国内市場向けのテレビ事業の自社開発・販売の継続、構造改革の詳細については、こちらのニュースでお伝えしている。
また、ライフスタイル事業グループの資産効率化のため、開発拠点である青梅事業所を閉鎖および売却する方針だ。開示すべき事項を決定した後に、詳細を公表するとしている。
■営業赤字が3,400億円、純損益でも約5,500億円の赤字
東芝は11月7日に公表した3月期 第2四半期決算短信(連結)において未定としていた2015年度の通期連結業績予定について、売上高が約6兆2,000億円、営業赤字が約3,400億円、純損益で約5,500億円を見込むと発表した。これまで課題事業の構造改革について検討を重ね、その影響等を慎重に見極めていたが、以下で紹介する課題事業に対する具体的な構造改革施策を決定したことで、業績予想を算定したとのこと。

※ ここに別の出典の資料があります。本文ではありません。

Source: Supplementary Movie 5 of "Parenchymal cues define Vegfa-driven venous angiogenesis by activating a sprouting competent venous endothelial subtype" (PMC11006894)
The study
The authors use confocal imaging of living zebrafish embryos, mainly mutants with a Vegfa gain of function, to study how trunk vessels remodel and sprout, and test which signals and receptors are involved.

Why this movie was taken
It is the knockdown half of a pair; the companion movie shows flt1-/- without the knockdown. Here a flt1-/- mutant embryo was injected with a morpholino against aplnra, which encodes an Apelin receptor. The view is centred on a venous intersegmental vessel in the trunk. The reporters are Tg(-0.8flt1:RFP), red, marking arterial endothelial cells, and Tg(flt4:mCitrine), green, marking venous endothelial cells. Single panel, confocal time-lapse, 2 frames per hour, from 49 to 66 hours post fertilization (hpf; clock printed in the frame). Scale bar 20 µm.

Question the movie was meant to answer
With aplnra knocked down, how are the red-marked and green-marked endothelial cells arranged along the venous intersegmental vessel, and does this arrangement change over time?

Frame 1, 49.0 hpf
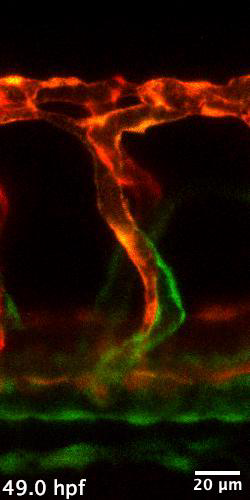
The trunk circulation here runs from the dorsal aorta through intersegmental vessels to the dorsal longitudinal vessel (DLAV), and back to the cardinal vein. From earlier work, every intersegmental vessel starts as an arterial sprout; around 1.5 to 2 days, flt4-positive sprouts from the vein join about half of them, which become venous. These veins therefore begin as composites, and their arterial-derived cells can later be displaced or move. Flt1 is a decoy that traps Vegfa, so its loss leaves more Vegfa available and favours extra sprouting. Knocking down aplnra asks whether Apelin receptor signalling is needed for cell rearrangement under that excess.

At 49 hpf the vessel is already a composite. RFP-marked arterial endothelial cells line the DLAV and continue far down the intersegmental vessel, whose paired walls around a dark core indicate a lumen in its upper part. mCitrine-marked venous cells occupy the base, where it descends toward the cardinal vein, and one extends dorsally beside the arterial cells to about mid-height, so the two populations overlap rather than meet at a clean border. Its bowed shape could be one wall of a wider lumen or a separate strand. A blunt, dim RFP extension off the upper vessel may be a sprout or an out-of-focus neighbour.

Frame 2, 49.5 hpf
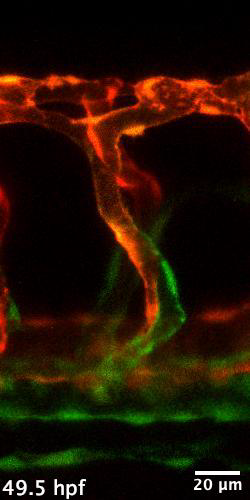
Over this half hour the arterial and venous populations hold their positions, while the arterial endothelium makes small adjustments where the vessel joins the DLAV. The RFP-rich strip crossing the upper vessel now reaches dorsally through the junction, and its lower end no longer runs continuously to the bright spot at the root of the side extension. An RFP-bright body on the underside of one DLAV branch has become more compact, and the opposite branch looks slightly wider. Probably these endothelial cells are shifting their cell bodies and thick borders around an open lumen, though a small focal change could contribute.

Lower down, the RFP-marked cells still end just above the venous base, and the mCitrine-marked cell keeps its bowed shape and its reach to mid-height. One interval is too short to say whether aplnra knockdown slows rearrangement. The dim side extension neither grows nor retracts, so it is not a rapidly changing protrusion, but it could still be a stable sprout or a neighbouring vessel.

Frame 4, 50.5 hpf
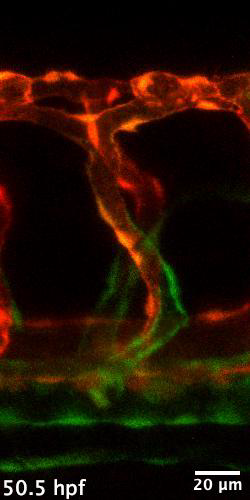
The arterial-derived lining of the middle of the vessel is being redistributed without a cell body moving. A thin strip of the same wall, dorsal to the thick RFP-rich body, brightens within the first half hour, so the marked wall seems to extend about 10 µm further dorsally. The thick body itself keeps its height to within about 2 µm. The strip carries mCitrine as well as RFP, so it is probably the edge of a second arterial-derived cell; in other fish with flt4:mCitrine and an arterial flt1 reporter, arterial cells carry both (PMC6294260). Below the body, the wall thins into a dimmer stretch that separates it from the RFP-bright patch near the venous base. The arterial population as a whole is not displaced, because RFP-marked cells still reach almost to the base.

The mCitrine-marked venous cell keeps its bowed shape and shows no clear dorsal advance, so the overlap persists. The side extension now shows two RFP-marked edges around a darker centre, with its inner edge traceable further ventrally. That suits a looped or lumenised vessel better than a thin sprout, but the faint neighbouring mCitrine strands also sharpen, so a focal shift may contribute.

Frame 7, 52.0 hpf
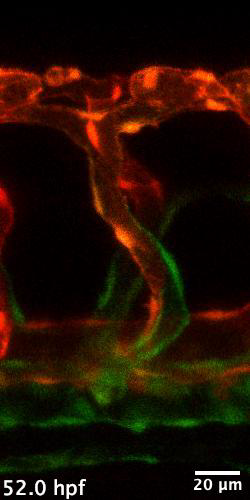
The vessel is now clearly a shared tube in its middle: the mCitrine-marked venous cell forms one smooth wall, the RFP-marked arterial cells form the wall opposite, and a dim lumen lies between them. Its bowed shape therefore fits a venous cell lining a wide lumen better than a separate strand. The lumen looks wider here, and fluid pressure with flattening of the cells could do this, though the focal plane may have moved slightly.

The arterial lining resolves into two thick regions. The mid-vessel body condenses as its ventral tail thins, but it holds its height; the strip above it, which carries both reporters, is now set apart by a dimmer gap and sits some 15 µm further dorsally along the same wall. These are probably two arterial-derived cells drawn out along the tube. RFP-marked cells still reach nearly to the venous base, although the wall between the mid-vessel body and the basal patch keeps thinning.

On the underside of a DLAV branch, an endothelial cell puts out short, changing spikes, probably filopodia, but no sprout follows. The side extension loses its ventral limb and looks more like a filled wedge, which weakens my looped-vessel reading.

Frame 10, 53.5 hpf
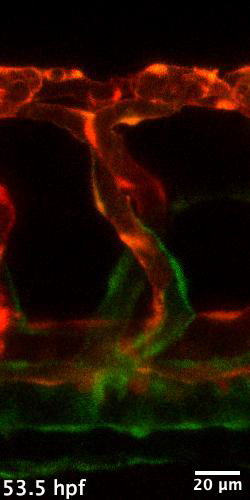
The arterial endothelium keeps reshaping within a boundary that does not move. The thick RFP-marked cell body at mid-vessel, which lay along one wall, now spreads across the tube toward the mCitrine-marked wall without gaining height, so it is probably turning or flattening around the lumen rather than migrating dorsally. RFP-marked cells still reach almost to the venous base, and the venous cell opposite makes no clear advance, so with aplnra knocked down the overlap has persisted for 4.5 hours.

The side extension now looks like part of this vessel. The faint wall separating it from the upper tube fades by the end, leaving a smooth, broad-based limb with a dark gap between it and the main vessel lower down. This revives a lumenised branch or loop over a solid wedge, although the neighbouring mCitrine strands also change sharpness, so a focal shift could create apparent continuity.

Under the DLAV branch, the endothelial cell loses its spikes and its edge smooths, so that activity was transient.

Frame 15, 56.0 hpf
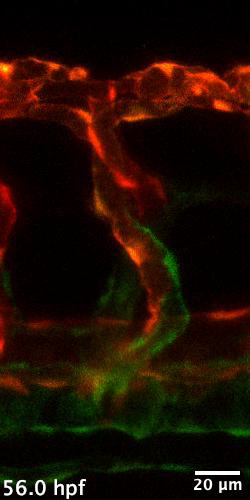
The arterial-derived cells are still changing shape inside a composite tube, but the arrangement of the two populations holds. The thick RFP-marked body at mid-vessel, which had spread across the tube, realigns along the wall opposite the mCitrine-marked cell and moves about 7 µm further ventrally along it, mostly in the second half of the interval. This ventral slide fits a cell body turning and shifting around the lumen better than migration toward the DLAV.

Higher up, the RFP-rich strip gradually lengthens ventrally until it again meets the bright root of the side extension, probably as an arterial cell stretches along the vessel. RFP-marked cells still reach almost to the venous base. The venous cell keeps its dorsal limit while its mCitrine gathers into a thicker spot on the wall, perhaps its cell body. So seven hours into this recording of the knockdown, neither population has displaced the other.

A faint wall between the upper tube and the side extension reappears early in the interval, so the continuity I inferred at 53.5 hpf was probably focal; an overlapping neighbour remains possible.

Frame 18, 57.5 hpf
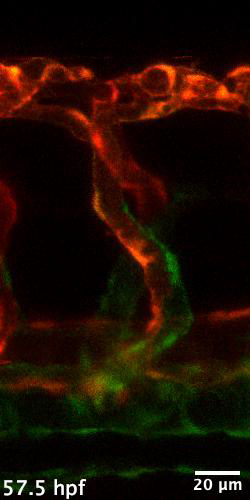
The mCitrine-marked venous endothelium now reaches higher on its side of the tube, the first sign that the boundary may be moving. Its thin upper edge lengthens dorsally by roughly 8 µm, appearing faintly by 57 hpf and brighter half an hour later, as the venous cell probably spreads along the wall. The arterial-derived cells are not displaced: RFP-marked endothelium still lines the opposite wall nearly to the venous base, and its thick mid-vessel body stays at about the same height. So the overlap lengthens slightly, although a focal change could also expose an edge that was already there.

Higher up, the RFP-rich strip retracts or thins away from the root of the side extension and condenses toward the DLAV junction, so the ventral lengthening I noted was reversible. The side extension keeps its paired edges without growing. Along the DLAV underside, an endothelial cell thickens around small dark spaces, perhaps vacuoles or lumen pockets, as a neighbouring wall sharpens into a ring. This suggests local reshaping around a lumen, not sprouting.

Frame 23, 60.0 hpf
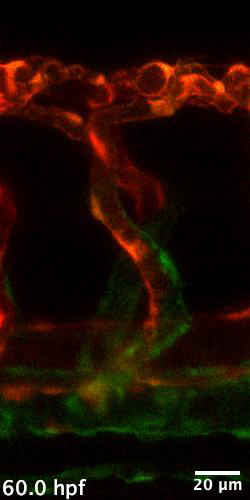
The composite vessel is holding its arrangement, and the venous advance has not been sustained. The upper edge of the mCitrine-marked cell stays near its new height until about 59 hpf, then thins and dims, leaving the bright part of the cell beside the mid-vessel bend. I read the earlier lengthening as a reversible spread, or an edge passing through focus, rather than a moving boundary. RFP-marked endothelium still lines the opposite wall nearly to the venous base, its lower stretch now a thinner, smoother line, probably because these cells have flattened against the lumen. Eleven hours into this aplnra knockdown recording, the arterial cells have not cleared the vein.

At the top, thin paired walls now run from the vessel into the DLAV branch, suggesting one open tube that passes alongside the side extension; this favours an overlapping neighbour over a true branch. Under that branch, the small dark space enlarges, then vanishes by 59 hpf as the endothelial cell becomes a compact body, so it was a transient vacuole or pocket, not a lasting lumen.

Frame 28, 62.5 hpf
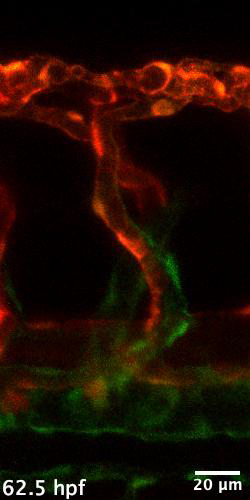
Venous endothelium is thickening just above the base. From 61 hpf the outer wall below the lower bend of the vessel, until now only a thin mCitrine line with diffuse patches nearer the cardinal vein, carries a compact bright body. It roughly doubles in brightness within an hour and sits about 6 µm short of the bend. A venous cell body moving up from the base would produce this, as would one condensing in place. The leading venous edge at mid-vessel does not advance.

Opposite, the thick arterial body spreads toward the mCitrine-marked wall, most clearly at 61.5 hpf, then realigns about 4 µm further dorsally, recovering more of its earlier ventral slide. RFP-marked cells still reach nearly to the venous base 13.5 hours into the recording.

The upper vessel settles into a single smooth tube. A thin wall becomes traceable up to the DLAV branch by 62 hpf and the side extension stops at it, which further favours an overlapping neighbour, while the slanting RFP-rich strip aligns along the wall opposite. Under the DLAV branch, the compact body rounds up. It has carried both reporters since 49 hpf, as expected of an arterial-derived cell (PMC6294260). Rounding can precede division, but no division is visible.

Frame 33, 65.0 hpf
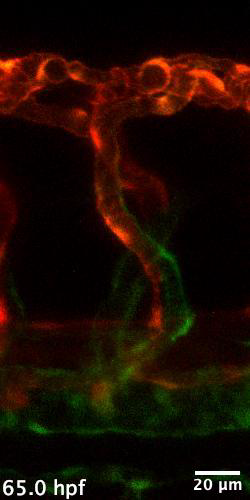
The vein's upper end is opening into a wider channel toward the DLAV while its arterial and venous cells keep their places. Where the vessel bends into the DLAV branch, two smooth walls separate over the first 1.5 hours and stay apart. The rounded endothelial body in the branch loses its round outline and becomes a single wedge spanning the branch, without splitting. That argues against division; it is probably reshaping around the lumen, although a focal shift could exaggerate the widening.

At mid-vessel, the upper body carrying both reporters, distinct since about 52 hpf, loses its separate outline from 64 hpf. The RFP-rich region below it spreads across the tube, then realigns along its wall about 5 µm further dorsally. This continues the slow dorsal drift of the last few hours, so it may be more than back-and-forth reshaping. The wall below it thins as RFP there falls by about a third while the DLAV keeps its brightness, but it still reaches nearly to the venous base.

On the opposite wall, the thick part of the upper mCitrine-marked cell shifts about 5 µm dorsally and the bright venous body below the bend edges nearly up to it. The fine leading edge makes no clear advance, so the overlap persists after 16 hours.

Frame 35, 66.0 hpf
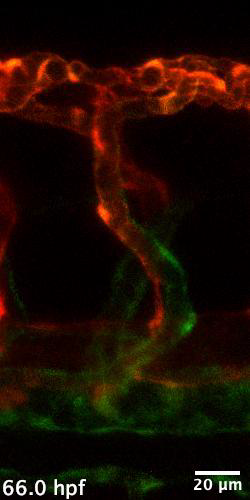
The RFP-rich region at mid-vessel jumps dorsally by about 12 µm, nearly all in the first half hour, to where the upper body carrying both reporters lay until about 63.5 hpf. Together with the drift since 62.5 hpf this makes about 16 µm in 3.5 hours, so directed movement toward the DLAV is now more plausible than back-and-forth reshaping. Total RFP over this part of the vessel barely changes, as expected if the body moved, but so fast a jump may also include brightening or overlap of the upper cell. The RFP-marked population still does not leave: a thin, dim wall connects this region to the bright patch just above the venous base, which stays in place. The venous bodies on the opposite wall hold their positions over this hour, and the fine dorsal edge fades.

Near the DLAV, the channel stays open, and the cell carrying both reporters changes from a wedge into narrower bright streaks along and across the branch, so it is still reshaping and has not divided.

After 17 hours, arterial and venous cells still share the vessel along overlapping walls. That fits Apelin receptor signalling helping venous cells advance and arterial cells clear the vein, but only comparison with uninjected mutants can test it.

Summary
In a vein that began as an arterial sprout, arterial-derived and venous endothelial cells share one tube and must sort out who lines it. From 49 hpf, RFP-marked arterial cells run from the DLAV almost to the venous base, while mCitrine-marked venous cells form the base and the opposite wall up to mid-height. By 52 hpf a lumen is clear between these walls, and the arterial lining resolves into two thick regions. The lower one slides about 7 µm ventrally between 53.5 and 56 hpf, returns by about 62.5 hpf, then shifts about 16 µm dorsally by 66 hpf, mostly in one jump after 65 hpf. The wall it leaves behind thins, yet arterial cells still reach almost to the base. A venous extension of about 8 µm at 57.5 hpf is lost by 60 hpf, and from 61 hpf a bright venous body sits just below the lower bend. Near the DLAV, brief spikes at 52 hpf produce no sprout, and from 62.5 to 65 hpf the channel widens. The side extension is probably an overlapping neighbour.

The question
With aplnra knocked down in the flt1 mutant, arterial and venous cells line facing walls of the lower vessel, with arterial-derived cells prominent above. This overlap persists for all 17 hours: RFP-marked endothelium still ends just above the base, and the venous leading edge keeps roughly the same dorsal reach. Change is slow and partial. The upper venous thick region rises by about 8 µm, the lower one comes to lie some 15 µm nearer the bend, and RFP in the wall between the arterial body and the basal patch falls by about two thirds while the DLAV stays as bright. Neither population replaces the other. In the flt1-/- companion, a venous body climbs about 13 µm in two hours (56 to 58 hpf), and RFP in the facing wall below mid-height becomes very faint by 66 hpf, though fading across that movie contributes. The pair therefore fits reduced venous advance and incomplete arterial clearance. One vessel of each cannot show that the knockdown causes the difference, or separate a block from a delay.

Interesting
First, the lower arterial endothelium stays put while the RFP-rich region above it shifts dorsally late in the movie. Cell bodies may move while their ventral attachments hold. In normal veins, arterial cells migrate up against the flow and leave (PMC6294260), so this could be clearance that starts late. Confidence is low to moderate, because the region lands where another arterial-derived cell lay and the two may overlap. Nuclear reporters and single-cell labelling would distinguish these.

Second, cells carrying both reporters lie at mid-vessel and under the DLAV branch from the first hours, and their mCitrine falls relative to RFP with time. Arterial cells with comparable reporters normally carry both (PMC6294260), so they are probably ordinary arterial-derived cells losing mCitrine rather than cells changing to a venous identity. Confidence is moderate; photoconversion and transcript staining would test it.

Third, mCitrine in the facing wall, nearly continuous at 49 hpf, is concentrated in two patches from about 61 hpf. The lower patch may be a second venous cell creeping up from the base, at about 1 µm per hour, far slower than in the companion. Confidence is low, since it could be different cells brightening in turn or a focal change. Junction and nuclear labels in full z-stacks would resolve it.

営業赤字については、11月5日に公表した連結子会社 東芝テックによる減益損失696億円の計上に加えて、東芝の電力・社会インフラ部本の送変電・配電システム事業で資産価値を見直したことにより約400億円を計上。併せて約1,100億円の営業費用を計上する見込み。
12月4日に公表された同社の電子デバイス部門 システムLSI事業およびディスクリート半導体事業の構造改革に関する費用を約600億円、本日21日に公表された同社ライフスタイル部門のパソコン・映像・家電の各事業の構造改革に関する費用を約800億円、本社部門等の構造改革に関する費用を約900億円計上して、あわせて2,300億円の営業費用を計上する見込みだ。
これらの営業費用に加えて、電子デバイス部門や電力・社会インフラ部門などで業績の悪化が見込まれるため、2015年度の営業損益は3,400億円の見込みとなる。また上記に加えて、繰延税金資産取り崩しなどによる法人税等を約2,600億円計上するため、同年度の純損益でも5,500億円の赤字となる見込みだ。
なお、原子力事業の“のれん”および固定資産の減損は含まれていない。減損判定については、決算確定にむけて減損テストを実施し、その結果を適宜報告するとしている。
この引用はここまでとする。